You can not torture accurate information out of people who don't have it. Coalition intelligence estimates 70-90% of prisoners detained in Iraq prisons since the war began "had been arrested by mistake" (May 11th, 2004, Los Angeles Times).

"The day the world learned that American soldiers had tortured Iraqi prisoners belongs high on the list of the worst things that ever happened to our country. It's a black mark that will be in the history books in a hundred languages, for as long as there are history books." (Andy Rooney, May 23, 2004, 60 Minutes)

I was holding my sign, in front of the Federal Building in Bellingham, Washington, during the weekly Friday Peace Vigil.
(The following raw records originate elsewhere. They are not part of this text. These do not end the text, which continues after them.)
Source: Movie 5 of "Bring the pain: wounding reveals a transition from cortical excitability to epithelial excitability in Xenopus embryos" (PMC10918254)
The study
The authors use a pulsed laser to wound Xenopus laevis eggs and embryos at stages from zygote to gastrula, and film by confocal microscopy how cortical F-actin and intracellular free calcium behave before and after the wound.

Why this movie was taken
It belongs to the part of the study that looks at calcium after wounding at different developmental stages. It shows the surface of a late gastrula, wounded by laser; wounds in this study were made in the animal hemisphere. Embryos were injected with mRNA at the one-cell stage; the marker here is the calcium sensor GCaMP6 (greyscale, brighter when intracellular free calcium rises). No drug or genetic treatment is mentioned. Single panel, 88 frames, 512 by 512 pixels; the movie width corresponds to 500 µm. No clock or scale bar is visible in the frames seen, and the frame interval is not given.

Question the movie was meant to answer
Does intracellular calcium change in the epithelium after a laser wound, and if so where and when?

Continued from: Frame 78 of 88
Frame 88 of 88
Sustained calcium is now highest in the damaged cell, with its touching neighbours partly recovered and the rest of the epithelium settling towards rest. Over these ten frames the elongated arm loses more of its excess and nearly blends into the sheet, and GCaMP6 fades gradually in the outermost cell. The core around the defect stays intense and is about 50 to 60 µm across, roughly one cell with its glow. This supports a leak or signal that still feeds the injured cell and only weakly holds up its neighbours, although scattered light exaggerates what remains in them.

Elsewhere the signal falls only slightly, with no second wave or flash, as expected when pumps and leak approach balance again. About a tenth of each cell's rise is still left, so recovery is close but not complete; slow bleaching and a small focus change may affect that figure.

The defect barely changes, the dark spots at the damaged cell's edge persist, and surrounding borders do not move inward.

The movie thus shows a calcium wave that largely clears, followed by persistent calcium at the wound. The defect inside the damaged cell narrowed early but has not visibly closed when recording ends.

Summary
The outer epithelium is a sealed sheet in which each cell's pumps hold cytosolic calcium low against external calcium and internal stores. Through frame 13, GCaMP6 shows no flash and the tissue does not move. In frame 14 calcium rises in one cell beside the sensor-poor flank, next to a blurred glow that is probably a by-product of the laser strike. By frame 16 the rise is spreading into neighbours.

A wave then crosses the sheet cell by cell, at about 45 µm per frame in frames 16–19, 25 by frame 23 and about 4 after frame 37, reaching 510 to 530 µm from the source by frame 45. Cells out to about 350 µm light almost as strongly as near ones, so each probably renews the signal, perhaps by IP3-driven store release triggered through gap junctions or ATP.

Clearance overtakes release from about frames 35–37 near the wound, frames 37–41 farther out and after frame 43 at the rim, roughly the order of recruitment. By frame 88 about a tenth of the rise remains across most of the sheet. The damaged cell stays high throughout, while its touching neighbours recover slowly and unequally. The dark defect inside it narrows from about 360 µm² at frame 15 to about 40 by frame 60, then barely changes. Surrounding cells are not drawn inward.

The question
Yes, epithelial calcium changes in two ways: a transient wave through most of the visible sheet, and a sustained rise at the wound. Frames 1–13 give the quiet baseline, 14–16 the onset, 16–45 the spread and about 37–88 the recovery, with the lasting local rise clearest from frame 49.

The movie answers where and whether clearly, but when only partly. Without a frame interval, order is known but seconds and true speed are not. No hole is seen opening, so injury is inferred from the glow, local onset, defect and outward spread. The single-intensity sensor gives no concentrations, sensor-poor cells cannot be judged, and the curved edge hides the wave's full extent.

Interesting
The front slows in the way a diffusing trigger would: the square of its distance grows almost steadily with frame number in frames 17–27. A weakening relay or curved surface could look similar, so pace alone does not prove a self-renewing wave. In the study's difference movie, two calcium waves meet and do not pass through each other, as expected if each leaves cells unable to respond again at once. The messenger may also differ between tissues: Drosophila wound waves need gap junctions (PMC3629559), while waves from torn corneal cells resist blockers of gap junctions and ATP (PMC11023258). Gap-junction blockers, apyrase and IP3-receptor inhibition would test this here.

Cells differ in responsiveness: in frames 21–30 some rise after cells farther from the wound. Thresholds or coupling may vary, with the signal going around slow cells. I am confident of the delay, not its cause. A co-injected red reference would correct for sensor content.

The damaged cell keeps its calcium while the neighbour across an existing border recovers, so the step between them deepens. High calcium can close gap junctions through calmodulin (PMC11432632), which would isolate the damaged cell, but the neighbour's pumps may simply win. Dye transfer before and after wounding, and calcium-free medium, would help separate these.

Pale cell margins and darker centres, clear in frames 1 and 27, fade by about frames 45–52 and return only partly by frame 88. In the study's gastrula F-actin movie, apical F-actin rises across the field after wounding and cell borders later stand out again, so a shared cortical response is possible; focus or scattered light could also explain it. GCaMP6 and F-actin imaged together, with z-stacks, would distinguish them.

As I stood there, a young white male rolled down the window of his car, screamed obscenities at me, and drove off. This young man displayed the same fear, ignorance, and arrogance that have allowed the Bush Administration (Bush, Cheney, and Rumsfeld, who never fought in a war) to lead us into this moral degradation.

There is no redemption in denial. We must hold ourselves accountable, and make reparations to appease our shame and regain our humanity.

Dissent is not treason!

Judith A. Laws, Bellingham, WA

Why Nader?

Not long after al Quaida flew jets into The World Trade Center and The Pentagon, "understanding, tolerant progressives" were pontificating, "Instead of hating the Muslim world, we should be asking 'Why do they hate us?'"

Analogously, progressives, instead of writing vitriolic missives about Ralph Nader's candidacy, imploring him to give up the ghost, telling him that his candidacy may well mean another four years of the delusional George W. Bush and his band of imperialists, should be asking why the polls show that 7% of the voters interviewed prefer him over John Kerry.

Surely, one couldn't make the case that those polled really want another four years of a Bush theocracy. Surely, one couldn't, in one's wildest dreams, think that those polled support Bush's push toward world hegemony.

So, if John Kerry is a progressive and worthy of the votes of 7% of those who surely consider themselves progressives and would never "spoil" the chance of putting a true progressive in The White House, then why are they taking the chance of doing just that?

7% of those polled are the messengers and Kerry and his supporters are ignoring the message. And, yes, they are using their keyboards and airways to shoot the messengers.